» **DATASET EXTRACT**:
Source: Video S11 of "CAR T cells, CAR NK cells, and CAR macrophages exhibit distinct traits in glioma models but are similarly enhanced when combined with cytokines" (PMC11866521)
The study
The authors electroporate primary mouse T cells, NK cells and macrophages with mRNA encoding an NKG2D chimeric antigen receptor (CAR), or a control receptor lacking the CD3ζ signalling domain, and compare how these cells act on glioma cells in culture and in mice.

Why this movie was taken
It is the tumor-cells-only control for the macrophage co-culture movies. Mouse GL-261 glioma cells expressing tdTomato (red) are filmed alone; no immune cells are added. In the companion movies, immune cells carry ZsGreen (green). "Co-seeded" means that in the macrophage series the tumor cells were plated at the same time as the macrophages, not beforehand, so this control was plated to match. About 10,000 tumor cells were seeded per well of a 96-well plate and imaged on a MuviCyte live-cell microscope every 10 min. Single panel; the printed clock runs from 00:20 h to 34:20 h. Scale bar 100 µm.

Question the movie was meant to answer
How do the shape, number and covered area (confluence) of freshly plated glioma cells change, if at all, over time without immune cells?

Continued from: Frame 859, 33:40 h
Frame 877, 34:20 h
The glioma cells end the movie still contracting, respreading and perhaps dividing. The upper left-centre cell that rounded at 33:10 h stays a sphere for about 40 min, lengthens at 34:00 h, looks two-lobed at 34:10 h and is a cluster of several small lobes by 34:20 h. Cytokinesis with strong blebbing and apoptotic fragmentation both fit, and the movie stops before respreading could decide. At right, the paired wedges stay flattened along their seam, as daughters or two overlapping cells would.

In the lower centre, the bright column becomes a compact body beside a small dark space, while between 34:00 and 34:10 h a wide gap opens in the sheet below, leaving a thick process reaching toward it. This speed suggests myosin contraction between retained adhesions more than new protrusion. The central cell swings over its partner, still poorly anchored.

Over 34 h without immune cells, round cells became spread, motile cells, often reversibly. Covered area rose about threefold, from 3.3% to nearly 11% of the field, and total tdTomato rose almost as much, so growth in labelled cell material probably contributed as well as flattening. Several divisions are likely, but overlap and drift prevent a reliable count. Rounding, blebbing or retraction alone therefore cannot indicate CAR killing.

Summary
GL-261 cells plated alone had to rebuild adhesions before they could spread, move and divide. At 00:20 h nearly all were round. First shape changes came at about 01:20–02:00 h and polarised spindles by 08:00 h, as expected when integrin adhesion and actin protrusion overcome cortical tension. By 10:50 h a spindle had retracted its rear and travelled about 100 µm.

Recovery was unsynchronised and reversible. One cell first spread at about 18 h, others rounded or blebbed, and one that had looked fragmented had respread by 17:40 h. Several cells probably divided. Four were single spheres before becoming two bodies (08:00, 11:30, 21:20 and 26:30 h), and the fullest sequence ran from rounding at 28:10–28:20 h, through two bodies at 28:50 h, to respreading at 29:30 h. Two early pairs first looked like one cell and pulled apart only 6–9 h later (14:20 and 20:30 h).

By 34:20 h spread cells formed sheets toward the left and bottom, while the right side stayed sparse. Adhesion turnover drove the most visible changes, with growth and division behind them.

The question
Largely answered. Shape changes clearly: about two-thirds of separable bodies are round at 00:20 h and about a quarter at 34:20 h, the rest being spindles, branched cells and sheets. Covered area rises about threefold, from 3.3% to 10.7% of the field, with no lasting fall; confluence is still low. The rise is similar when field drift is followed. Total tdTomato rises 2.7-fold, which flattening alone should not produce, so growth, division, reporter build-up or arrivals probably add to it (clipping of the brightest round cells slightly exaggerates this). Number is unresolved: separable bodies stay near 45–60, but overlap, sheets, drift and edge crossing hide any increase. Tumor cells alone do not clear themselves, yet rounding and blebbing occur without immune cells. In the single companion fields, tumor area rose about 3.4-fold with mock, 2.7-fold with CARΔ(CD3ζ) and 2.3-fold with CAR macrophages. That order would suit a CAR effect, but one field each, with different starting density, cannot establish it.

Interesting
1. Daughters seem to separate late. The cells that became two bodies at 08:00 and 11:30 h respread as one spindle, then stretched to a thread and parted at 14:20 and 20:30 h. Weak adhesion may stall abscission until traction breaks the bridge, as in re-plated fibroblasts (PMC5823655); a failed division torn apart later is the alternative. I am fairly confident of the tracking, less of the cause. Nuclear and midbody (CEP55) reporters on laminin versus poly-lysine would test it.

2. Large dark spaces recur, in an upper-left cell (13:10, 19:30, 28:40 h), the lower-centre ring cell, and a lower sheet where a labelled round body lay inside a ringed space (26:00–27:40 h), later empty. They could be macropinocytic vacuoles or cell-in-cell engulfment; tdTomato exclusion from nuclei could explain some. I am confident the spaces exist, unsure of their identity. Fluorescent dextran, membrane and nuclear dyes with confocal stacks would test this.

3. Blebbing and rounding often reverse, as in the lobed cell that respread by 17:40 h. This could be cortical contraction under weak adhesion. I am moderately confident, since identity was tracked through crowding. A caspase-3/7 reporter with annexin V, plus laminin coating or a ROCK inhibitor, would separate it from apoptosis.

» **YOUR TASK**: Reproduce the records above line by line, without any change, up to and including the line that holds "Why this movie was taken".

» **EXERCISE RESULT**:
Source: Video S11 of "CAR T cells, CAR NK cells, and CAR macrophages exhibit distinct traits in glioma models but are similarly enhanced when combined with cytokines" (PMC11866521)
The study
The authors electroporate primary mouse T cells, NK cells and macrophages with mRNA encoding an NKG2D chimeric antigen receptor (CAR), or a control receptor lacking the CD3ζ signalling domain, and compare how these cells act on glioma cells in culture and in mice.

Why this movie was taken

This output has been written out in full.